### Task description
Please return every line of the records below that holds the word "organelle".
+++++
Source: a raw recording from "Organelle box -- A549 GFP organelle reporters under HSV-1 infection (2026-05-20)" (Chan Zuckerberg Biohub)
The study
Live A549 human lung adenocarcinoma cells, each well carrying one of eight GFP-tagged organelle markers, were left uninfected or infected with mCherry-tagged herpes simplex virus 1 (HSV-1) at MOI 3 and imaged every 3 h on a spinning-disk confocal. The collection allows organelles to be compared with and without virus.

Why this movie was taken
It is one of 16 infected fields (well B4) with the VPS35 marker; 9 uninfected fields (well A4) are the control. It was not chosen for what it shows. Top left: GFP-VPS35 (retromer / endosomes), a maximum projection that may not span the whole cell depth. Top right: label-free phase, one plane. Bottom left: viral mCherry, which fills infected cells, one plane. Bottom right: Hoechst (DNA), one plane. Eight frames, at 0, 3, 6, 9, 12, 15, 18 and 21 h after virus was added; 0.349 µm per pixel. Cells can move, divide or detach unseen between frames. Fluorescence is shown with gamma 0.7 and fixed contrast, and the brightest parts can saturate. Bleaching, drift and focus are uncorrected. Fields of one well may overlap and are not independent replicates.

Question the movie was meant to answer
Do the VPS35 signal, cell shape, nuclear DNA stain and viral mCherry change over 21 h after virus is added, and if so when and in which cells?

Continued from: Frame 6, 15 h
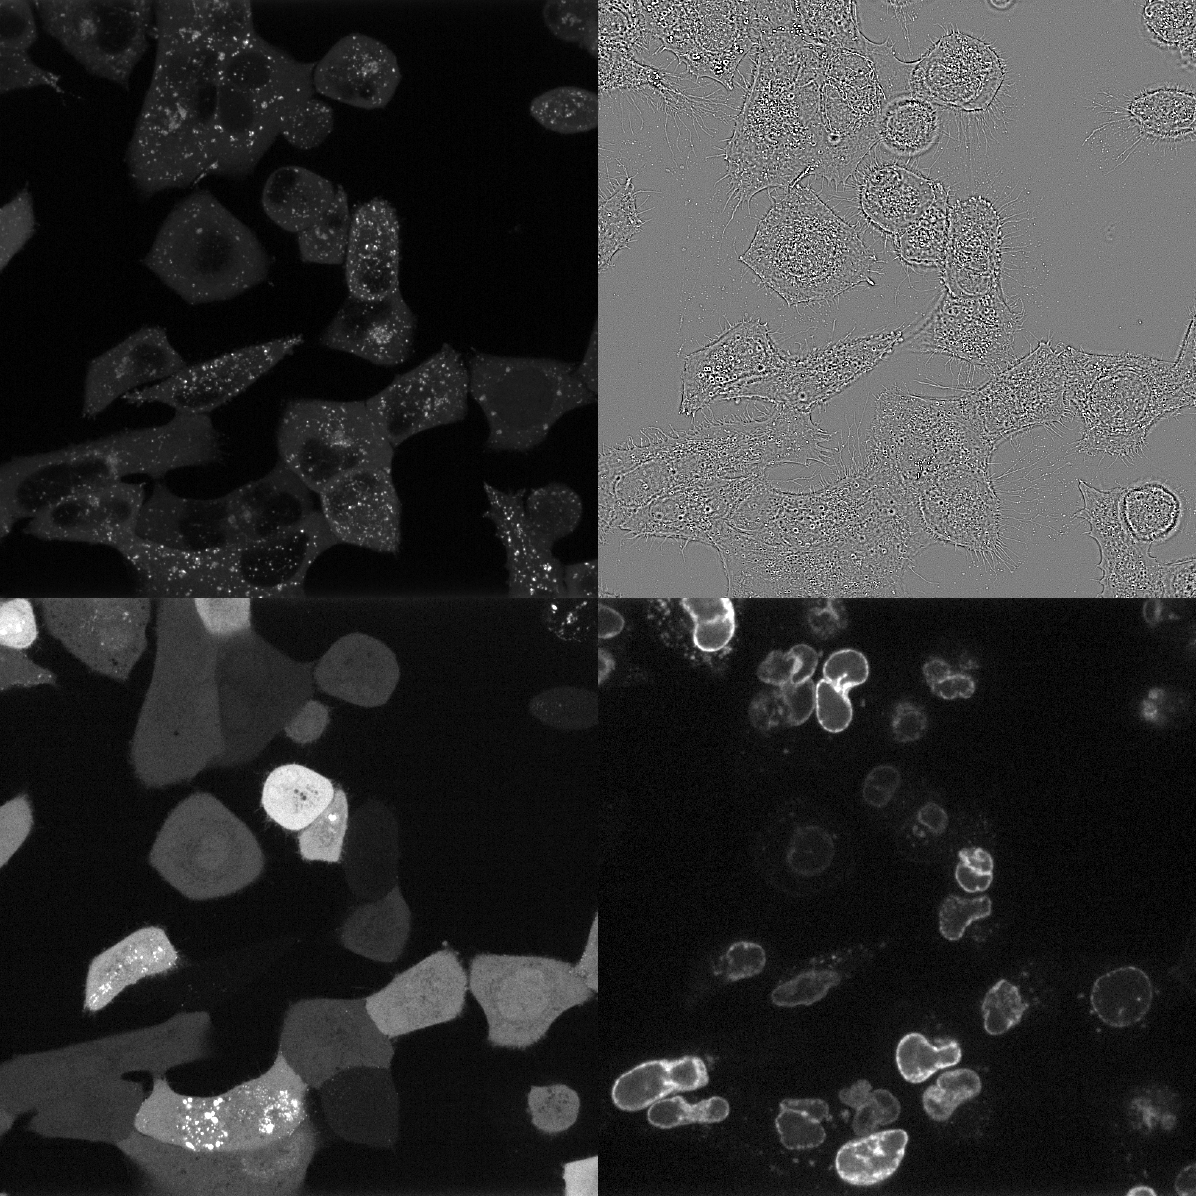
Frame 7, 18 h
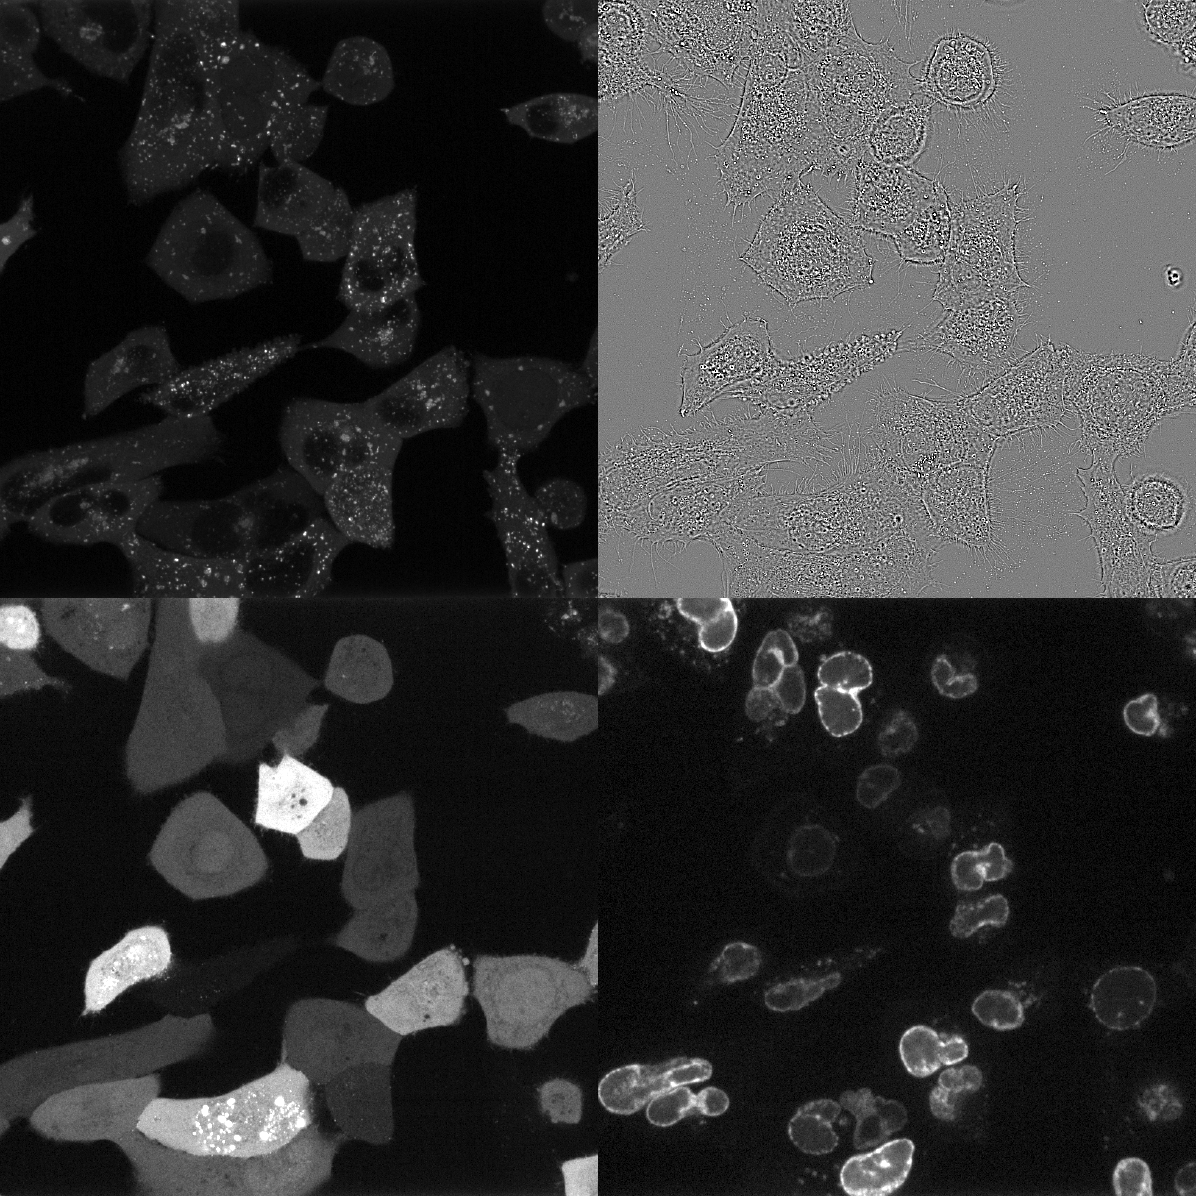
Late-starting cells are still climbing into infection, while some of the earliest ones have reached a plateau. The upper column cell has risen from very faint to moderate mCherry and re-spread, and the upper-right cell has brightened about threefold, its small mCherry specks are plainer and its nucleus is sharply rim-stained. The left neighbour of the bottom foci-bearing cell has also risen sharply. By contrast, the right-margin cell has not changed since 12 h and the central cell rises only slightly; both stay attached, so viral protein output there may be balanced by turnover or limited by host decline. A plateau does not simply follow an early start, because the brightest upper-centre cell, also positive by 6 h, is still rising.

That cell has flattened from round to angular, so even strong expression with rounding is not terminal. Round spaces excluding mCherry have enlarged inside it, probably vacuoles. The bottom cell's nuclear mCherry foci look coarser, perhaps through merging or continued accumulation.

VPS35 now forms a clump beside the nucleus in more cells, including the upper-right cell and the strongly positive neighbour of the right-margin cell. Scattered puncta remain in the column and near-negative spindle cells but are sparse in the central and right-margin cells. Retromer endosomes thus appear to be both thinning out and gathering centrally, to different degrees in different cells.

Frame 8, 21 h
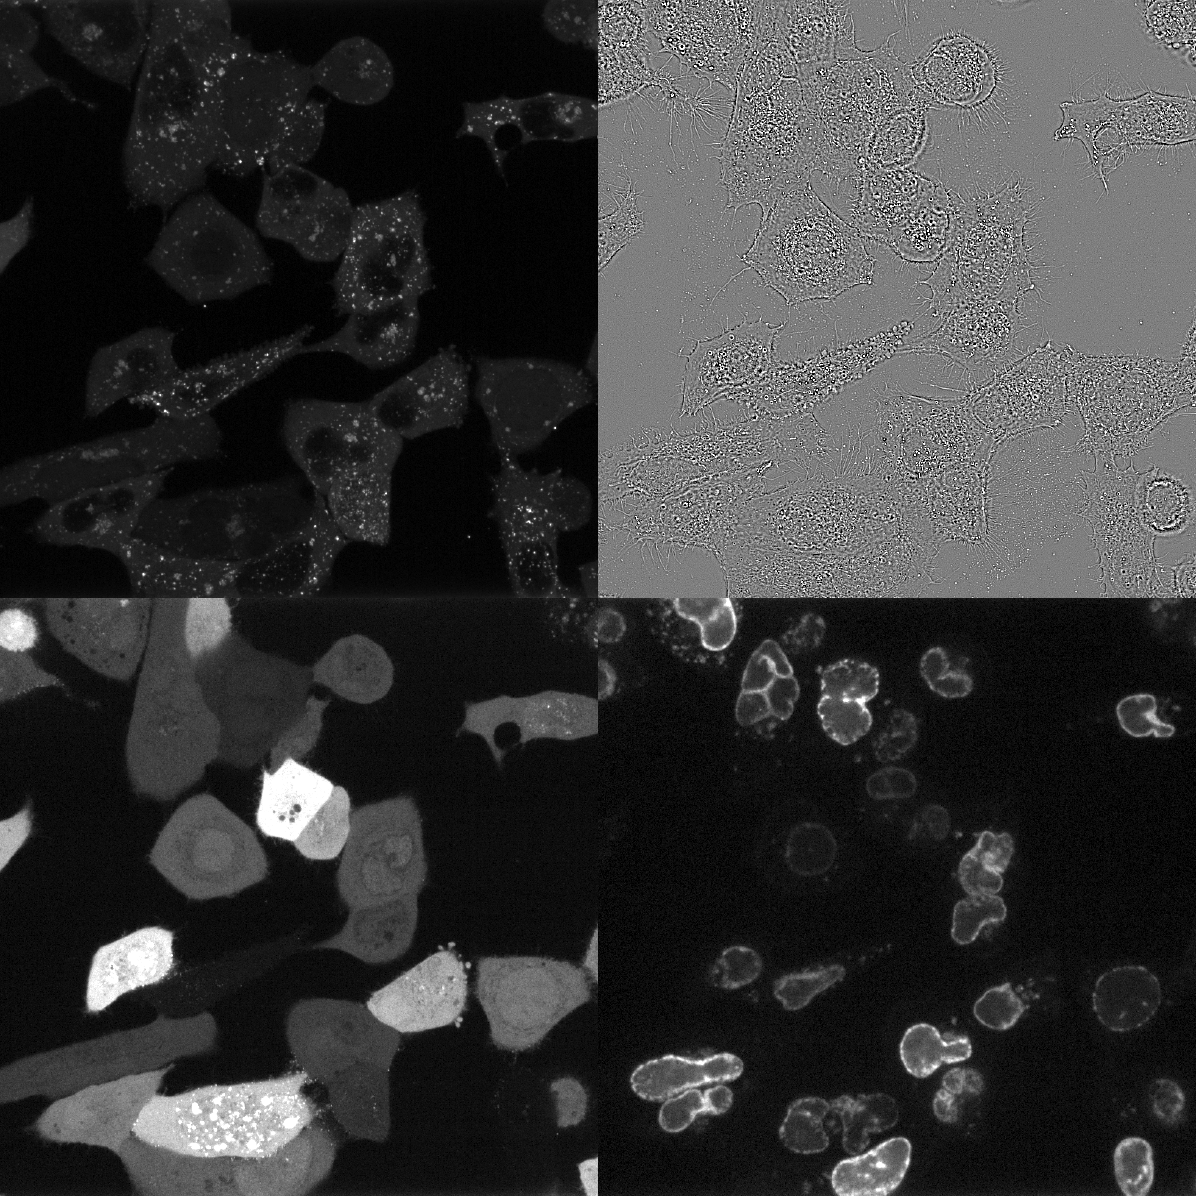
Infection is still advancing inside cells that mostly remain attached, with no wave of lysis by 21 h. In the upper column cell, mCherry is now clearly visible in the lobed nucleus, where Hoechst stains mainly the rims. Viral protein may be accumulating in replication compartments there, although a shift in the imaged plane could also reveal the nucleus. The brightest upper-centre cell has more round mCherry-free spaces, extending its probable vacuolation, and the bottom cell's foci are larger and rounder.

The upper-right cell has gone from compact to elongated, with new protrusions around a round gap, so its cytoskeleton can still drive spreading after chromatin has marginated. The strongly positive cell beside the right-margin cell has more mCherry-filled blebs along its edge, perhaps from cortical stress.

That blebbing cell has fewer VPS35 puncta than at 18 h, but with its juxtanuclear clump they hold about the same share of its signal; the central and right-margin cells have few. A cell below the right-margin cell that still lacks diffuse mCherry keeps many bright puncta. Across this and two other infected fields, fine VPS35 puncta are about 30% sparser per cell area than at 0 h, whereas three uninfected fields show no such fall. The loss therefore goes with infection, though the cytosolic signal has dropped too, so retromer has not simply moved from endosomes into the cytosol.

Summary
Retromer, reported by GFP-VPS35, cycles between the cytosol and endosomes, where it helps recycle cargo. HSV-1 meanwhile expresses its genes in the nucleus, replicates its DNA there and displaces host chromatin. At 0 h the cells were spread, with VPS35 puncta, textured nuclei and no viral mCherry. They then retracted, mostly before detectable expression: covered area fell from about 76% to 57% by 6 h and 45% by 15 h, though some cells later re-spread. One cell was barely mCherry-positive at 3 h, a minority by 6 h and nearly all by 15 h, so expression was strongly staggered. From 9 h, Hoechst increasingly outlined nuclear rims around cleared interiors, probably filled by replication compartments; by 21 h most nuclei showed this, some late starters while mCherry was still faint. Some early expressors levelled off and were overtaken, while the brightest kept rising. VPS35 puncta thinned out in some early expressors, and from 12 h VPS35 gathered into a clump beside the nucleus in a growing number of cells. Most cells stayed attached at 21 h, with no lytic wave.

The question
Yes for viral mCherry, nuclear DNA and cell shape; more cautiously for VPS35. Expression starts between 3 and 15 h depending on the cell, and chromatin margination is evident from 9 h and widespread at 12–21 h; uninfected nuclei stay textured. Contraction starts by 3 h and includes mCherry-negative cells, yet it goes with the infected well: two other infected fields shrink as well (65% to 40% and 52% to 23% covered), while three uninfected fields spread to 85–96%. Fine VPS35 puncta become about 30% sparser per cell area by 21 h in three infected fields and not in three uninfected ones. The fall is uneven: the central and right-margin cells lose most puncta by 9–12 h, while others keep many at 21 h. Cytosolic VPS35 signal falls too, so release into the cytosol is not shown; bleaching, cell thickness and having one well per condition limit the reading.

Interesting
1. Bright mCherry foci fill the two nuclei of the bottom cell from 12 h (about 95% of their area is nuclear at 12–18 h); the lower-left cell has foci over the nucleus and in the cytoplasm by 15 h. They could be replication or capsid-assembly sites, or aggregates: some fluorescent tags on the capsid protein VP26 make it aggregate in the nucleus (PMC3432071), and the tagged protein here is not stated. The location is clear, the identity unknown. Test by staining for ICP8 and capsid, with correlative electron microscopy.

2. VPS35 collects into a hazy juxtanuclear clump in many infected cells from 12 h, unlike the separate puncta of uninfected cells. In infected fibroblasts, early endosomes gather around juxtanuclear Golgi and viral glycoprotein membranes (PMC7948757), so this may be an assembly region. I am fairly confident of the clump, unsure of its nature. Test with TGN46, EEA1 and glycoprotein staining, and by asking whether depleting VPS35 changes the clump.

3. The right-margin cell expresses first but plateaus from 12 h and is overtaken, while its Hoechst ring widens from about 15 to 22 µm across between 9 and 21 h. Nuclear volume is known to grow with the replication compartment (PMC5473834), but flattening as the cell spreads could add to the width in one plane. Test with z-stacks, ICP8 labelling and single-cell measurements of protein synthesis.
+++++
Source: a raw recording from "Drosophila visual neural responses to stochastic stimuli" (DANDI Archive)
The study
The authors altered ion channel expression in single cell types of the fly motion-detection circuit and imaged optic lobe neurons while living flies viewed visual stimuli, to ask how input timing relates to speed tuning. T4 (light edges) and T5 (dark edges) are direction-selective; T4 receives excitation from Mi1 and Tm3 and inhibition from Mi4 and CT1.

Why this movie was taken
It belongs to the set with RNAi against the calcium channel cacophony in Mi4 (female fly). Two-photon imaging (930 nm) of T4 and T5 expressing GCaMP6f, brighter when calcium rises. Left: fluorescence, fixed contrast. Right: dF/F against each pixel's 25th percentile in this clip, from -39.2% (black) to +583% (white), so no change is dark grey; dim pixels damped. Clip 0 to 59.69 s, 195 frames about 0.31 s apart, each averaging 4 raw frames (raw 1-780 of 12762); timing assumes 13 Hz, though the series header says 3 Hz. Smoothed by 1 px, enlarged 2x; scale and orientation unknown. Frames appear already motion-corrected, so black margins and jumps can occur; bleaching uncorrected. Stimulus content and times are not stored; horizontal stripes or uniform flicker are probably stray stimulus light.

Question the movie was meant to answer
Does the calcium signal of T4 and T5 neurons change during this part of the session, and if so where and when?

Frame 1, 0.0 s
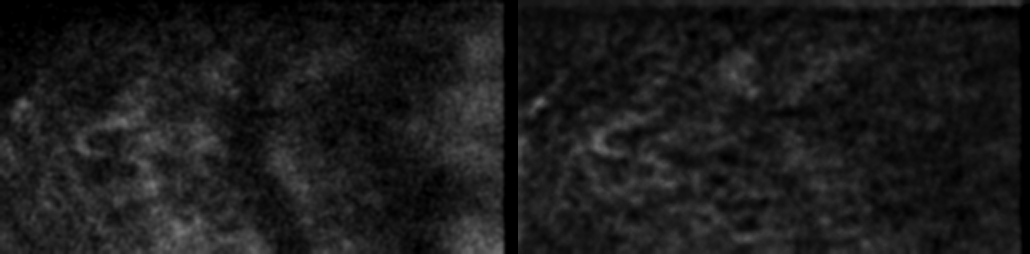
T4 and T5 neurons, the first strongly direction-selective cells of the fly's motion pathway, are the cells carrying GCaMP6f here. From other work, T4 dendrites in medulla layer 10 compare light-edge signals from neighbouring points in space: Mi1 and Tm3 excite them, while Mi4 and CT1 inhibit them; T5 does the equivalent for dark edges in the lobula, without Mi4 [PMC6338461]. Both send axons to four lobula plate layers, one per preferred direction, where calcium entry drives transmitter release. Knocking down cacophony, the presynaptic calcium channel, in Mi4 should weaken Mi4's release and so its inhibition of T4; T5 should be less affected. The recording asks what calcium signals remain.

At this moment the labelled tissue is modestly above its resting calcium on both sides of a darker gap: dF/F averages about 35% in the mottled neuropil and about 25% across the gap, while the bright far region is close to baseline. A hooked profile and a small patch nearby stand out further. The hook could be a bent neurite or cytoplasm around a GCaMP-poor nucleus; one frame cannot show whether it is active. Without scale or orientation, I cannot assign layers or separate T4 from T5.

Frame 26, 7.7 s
+++++
### Result of the exercise
Source: a raw recording from "Organelle box -- A549 GFP organelle reporters under HSV-1 infection (2026-05-20)" (Chan Zuckerberg Biohub)
Live A549 human lung adenocarcinoma cells, each well carrying one of eight GFP-tagged organelle markers, were left uninfected or infected with mCherry-tagged herpes simplex virus 1 (HSV-1) at MOI 3 and imaged every 3 h on a spinning-disk confocal. The collection allows organelles to be compared with and without virus.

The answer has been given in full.